TASK DETAILS: Among the entries below, retype exactly the lines starting with the one with "Frame 5, Frame 004" and going on through the one with "Frame 40 of 87", but not the pictures.

DATA SHOWN:
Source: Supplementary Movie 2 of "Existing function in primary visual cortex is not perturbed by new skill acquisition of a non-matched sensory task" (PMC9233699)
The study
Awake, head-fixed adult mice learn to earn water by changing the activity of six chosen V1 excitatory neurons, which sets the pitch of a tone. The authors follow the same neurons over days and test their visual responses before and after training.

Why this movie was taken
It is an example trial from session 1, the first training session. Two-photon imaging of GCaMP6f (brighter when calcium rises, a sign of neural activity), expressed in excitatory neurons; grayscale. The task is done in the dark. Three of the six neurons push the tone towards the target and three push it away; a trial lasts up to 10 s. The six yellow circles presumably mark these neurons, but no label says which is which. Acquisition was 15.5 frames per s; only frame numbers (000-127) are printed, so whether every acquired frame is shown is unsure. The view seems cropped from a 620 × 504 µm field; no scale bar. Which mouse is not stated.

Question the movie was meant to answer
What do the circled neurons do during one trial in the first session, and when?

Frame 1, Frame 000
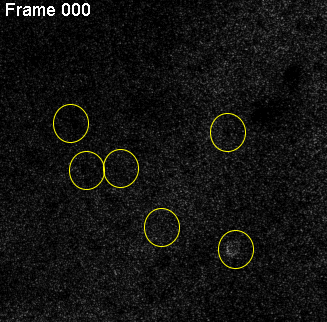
These are excitatory neurons of mouse primary visual cortex, a sparsely firing network that normally relays and reshapes visual input arriving through the thalamus while also receiving local, movement- and arousal-related signals. When such a neuron spikes, calcium enters through voltage-gated channels and binds GCaMP6f, so the soma brightens within about a tenth of a second and fades over several tenths; single spikes may be missed in noise like this. Here the animal sits in the dark, so activity must come mostly from internal and non-visual drive. The interface makes six neurons matter: three push the tone toward reward and three push it away, so success requires a difference between the groups rather than general excitation. In this first session the mouse has had little chance to learn that rule.

At the start, the network is mostly quiet. Only the circled neuron farthest from the touching pair stands out, with a faint, roughly ring-shaped soma, as expected when GCaMP6f fills cytoplasm but is largely excluded from the nucleus. It may be weakly active or simply have higher resting fluorescence; one frame cannot tell. The other five barely differ from the surrounding neuropil. The signal-free patches near one of them are probably blood vessels, which lack indicator.

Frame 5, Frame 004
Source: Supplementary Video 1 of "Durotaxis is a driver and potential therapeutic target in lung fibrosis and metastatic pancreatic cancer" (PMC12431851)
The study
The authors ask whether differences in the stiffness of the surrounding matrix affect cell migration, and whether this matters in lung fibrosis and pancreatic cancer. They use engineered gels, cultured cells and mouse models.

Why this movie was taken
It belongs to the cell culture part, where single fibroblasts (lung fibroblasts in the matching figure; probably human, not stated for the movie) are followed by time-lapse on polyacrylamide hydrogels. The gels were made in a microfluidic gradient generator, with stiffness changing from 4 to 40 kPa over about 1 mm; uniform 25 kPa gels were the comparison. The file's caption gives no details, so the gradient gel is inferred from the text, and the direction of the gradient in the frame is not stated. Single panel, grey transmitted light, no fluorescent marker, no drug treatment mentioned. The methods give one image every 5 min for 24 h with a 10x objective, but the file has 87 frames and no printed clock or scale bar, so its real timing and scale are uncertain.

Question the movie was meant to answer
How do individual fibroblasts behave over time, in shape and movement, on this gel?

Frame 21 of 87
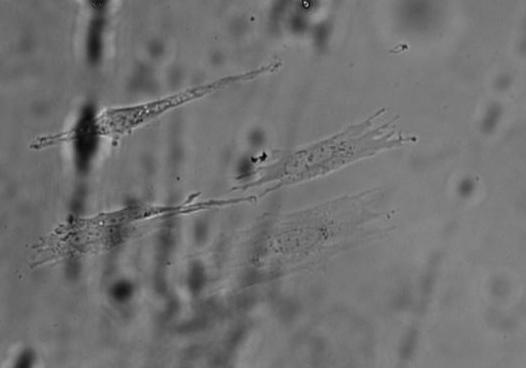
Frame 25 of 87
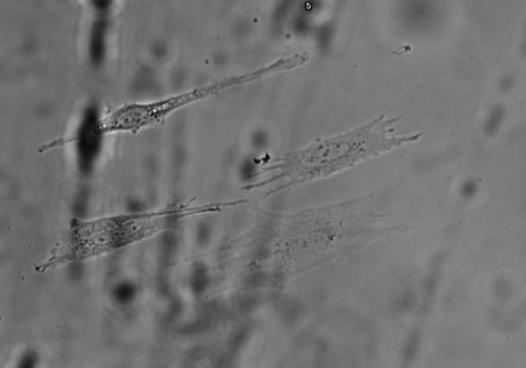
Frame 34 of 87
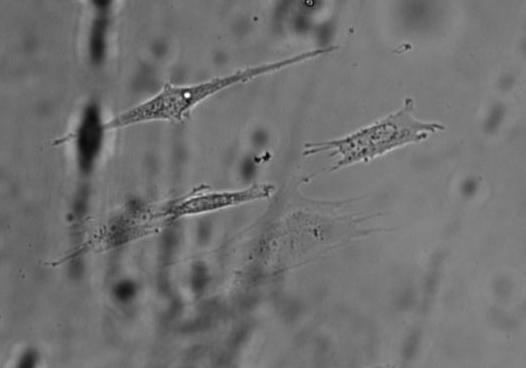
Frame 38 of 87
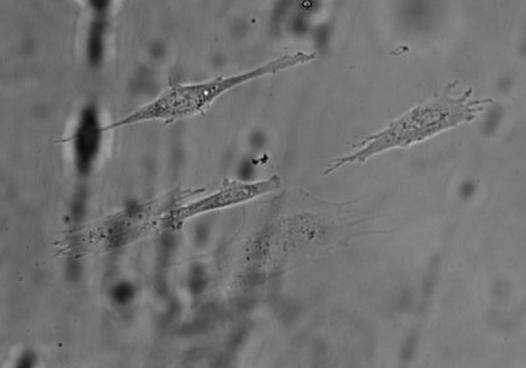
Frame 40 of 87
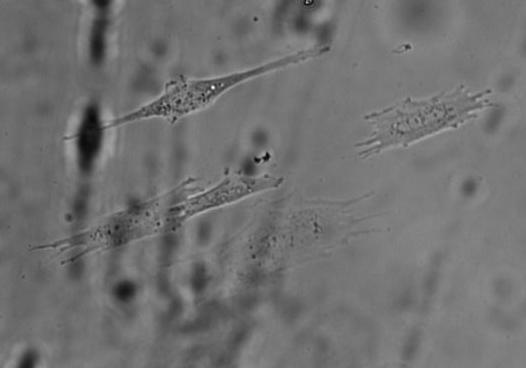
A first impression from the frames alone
Later cells appear to re-use the exact lanes of earlier cells. Seen: by eye on the contact sheets, the rear daughter at frame 87 nearly superimposes in position, axis and outline on its front sister at about frame 60. The flat cell's nucleus at frame 87 lies almost where the leader's nucleus lay around frames 23-28, on nearly the same line. Known: migrating fibroblasts can leave matrix and membrane residues, and some cells follow such footprints. Inference: the shared heading may partly be trail-following, a memory written on the gel by the first cells, rather than each cell reading stiffness independently. Simple alternatives are a fixed gel texture, or adjacent starting points combined with a common axis. If trails matter, cells are not independent samples in a durotaxis analysis.

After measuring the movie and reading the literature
Later fibroblasts retrace earlier cells' lanes; cause unproven
In one movie, one of two dividing-cell sisters turned round and followed the other's path to within about a pixel, and a second cell ended where an earlier one had been, but straight movement along one shared axis from in-line starting points predicts both overlaps, so the movie cannot show that the path itself guided the later cells.

The tests that would decide trail-following (a membrane or matrix label, gel with earlier cells removed, shifted-track nulls over many fields) cannot be run on this single movie. Two that could be run came out against it: the later cell does not copy the earlier cell's small bends, and a straight line through its own course at frames 72-78 already predicts where it ends, within 0.7 px.

The overlap itself is real, in 2 of 2 named pairs, one measured and one read by eye. After jitter removal, the upper mother divides and splits at frames 55-56. One sister moves up and right. The other moves down and left, turns at frames 70-71 and travels up the same path; its midline lies 0.55 px on average from the sister's over almost 200 px, 0.88 px rms, with a segmented width of about 24 px. In the lower pair, the follower's nucleus at frames 86-87 is about 2 px from where the leader's was at frames 23-25. A third, thin cell entered the leader's lane and stalled.

Why do they overlap? Both sisters go nearly straight, with headings 0.6 degrees apart, starting on their mother's axis; the follower starts behind the leader in the same strip. The front sister and the leader hold the same line on gel not visited earlier in the movie. A shared axis with in-line starts is therefore enough. What sets the axis is untested; visible gel texture does not run along it.

What still leaves room for a trail? The match is somewhat tighter than the 3.8 px expected from 1 degree of scatter, and the returning sister's early course already lay in its mother's lane. Dark specks also collect on the upper lane: 1.4 per frame at frames 66-70 and 2.4 at 71-75, none in strips 20 px or more away and none on the lane before any visit. But they are almost absent just after the first sister leaves, appear several frames later, and some move; my detector sees only dark specks. They may be beading remains of a retraction fibre, which is inference.

The source paper uses the video to illustrate directional migration; in the text and figures opened (Figs 2 and 3, Extended Data Figs 2-4) I found no test of trails or of cell independence. Fibroblast tracks that guide cancer cells, including work on rigidity gradients, are published (PMC10431708). What is left as new is one measured case of a sister retracing a lane. The useful remainder is a caution: sisters and in-line neighbours should not be assumed to be independent tracks.

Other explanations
1. Trail-following on residue or deposited matrix (about 12% as a real contributor). For: specks confined to the upper lane and absent before visits; sub-pixel match; precedents. Against: specks appear late and move, so may not be an anchored trail; bends not copied; the straight null fits; the third cell stalled; only one convincing speck in the leader's lane. No marker of composition.

2. Fixed gel texture or anisotropy along about 19 degrees as the cause of the axis (about 25%, overlaps with the best explanation). For: the rear sister moves both down and up one axis, and headings here are much narrower than the fan in Fig. 2j. Against: visible texture runs mainly at about 60-80 degrees with no consistent excess near 20.

3. Inherited axis or a fine tether between sisters (about 15%, overlaps with 1). For: specks drift towards the front sister. Against: no continuous fibre resolved at f60-72.

4. Drift or splicing (under 3%): jitter corrected; large one-frame steps at f55-56, f70-71 and f83-84 leave timing uncertain, not lane position.

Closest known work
PMC10431708 (opened, passages) is nearest: fibroblasts leave membrane tubules on the substrate, more on stiff than soft gel, and cancer cells, which do not durotax, follow these tracks; fibroblasts durotax on a rigidity gradient. Same: fibroblasts, gradient, residue, later cell on the earlier path. Different: labelled and manipulated tracks with cancer-cell followers; here a fibroblast follows its own sister, without label or control. What is left as new is one measured case.

PMC8257581 (opened, passages): epithelial cells on fibronectin lines reverse and run back within visited ground because of footprints. Same: reversal and retracing. Different: self-trails, imposed patterns, no gradient.

Not opened, search openings only: PMC10198726 (neural crest leaders remodel fibronectin for trailing cells), PMC9091308 (trails of breast cancer cells), PMC10709656 (contact guidance of fibroblasts, relevant to rival 2).

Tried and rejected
Tests the trail claim needs. Cannot be run here: membrane or fibronectin label, gel with earlier cells removed, shifted-track nulls over many fields. Run and against: shared bends (0.21, -0.32); straight extrapolation of the rear sister's own course (within 0.7 px from f72-78; the first five points alone miss by 8.6 px); specks present promptly after the first sister leaves (0.25 per frame at f62-65). Run and for: specks confined to the lane and absent before visits, with poor detector sensitivity.

Also: visible aligned gel texture, no consistent peak near 20 degrees. Texture variance on and off lane, unusable because of static blobs. My first speck average (2.29 per frame) included the rear cell itself and is replaced. Flat cells were not segmented because they overlap a spread neighbour.

SOLUTION:
Frame 5, Frame 004
Source: Supplementary Video 1 of "Durotaxis is a driver and potential therapeutic target in lung fibrosis and metastatic pancreatic cancer" (PMC12431851)
The study
The authors ask whether differences in the stiffness of the surrounding matrix affect cell migration, and whether this matters in lung fibrosis and pancreatic cancer. They use engineered gels, cultured cells and mouse models.

Why this movie was taken
It belongs to the cell culture part, where single fibroblasts (lung fibroblasts in the matching figure; probably human, not stated for the movie) are followed by time-lapse on polyacrylamide hydrogels. The gels were made in a microfluidic gradient generator, with stiffness changing from 4 to 40 kPa over about 1 mm; uniform 25 kPa gels were the comparison. The file's caption gives no details, so the gradient gel is inferred from the text, and the direction of the gradient in the frame is not stated. Single panel, grey transmitted light, no fluorescent marker, no drug treatment mentioned. The methods give one image every 5 min for 24 h with a 10x objective, but the file has 87 frames and no printed clock or scale bar, so its real timing and scale are uncertain.

Question the movie was meant to answer
How do individual fibroblasts behave over time, in shape and movement, on this gel?

Frame 21 of 87
Frame 25 of 87
Frame 34 of 87
Frame 38 of 87
Frame 40 of 87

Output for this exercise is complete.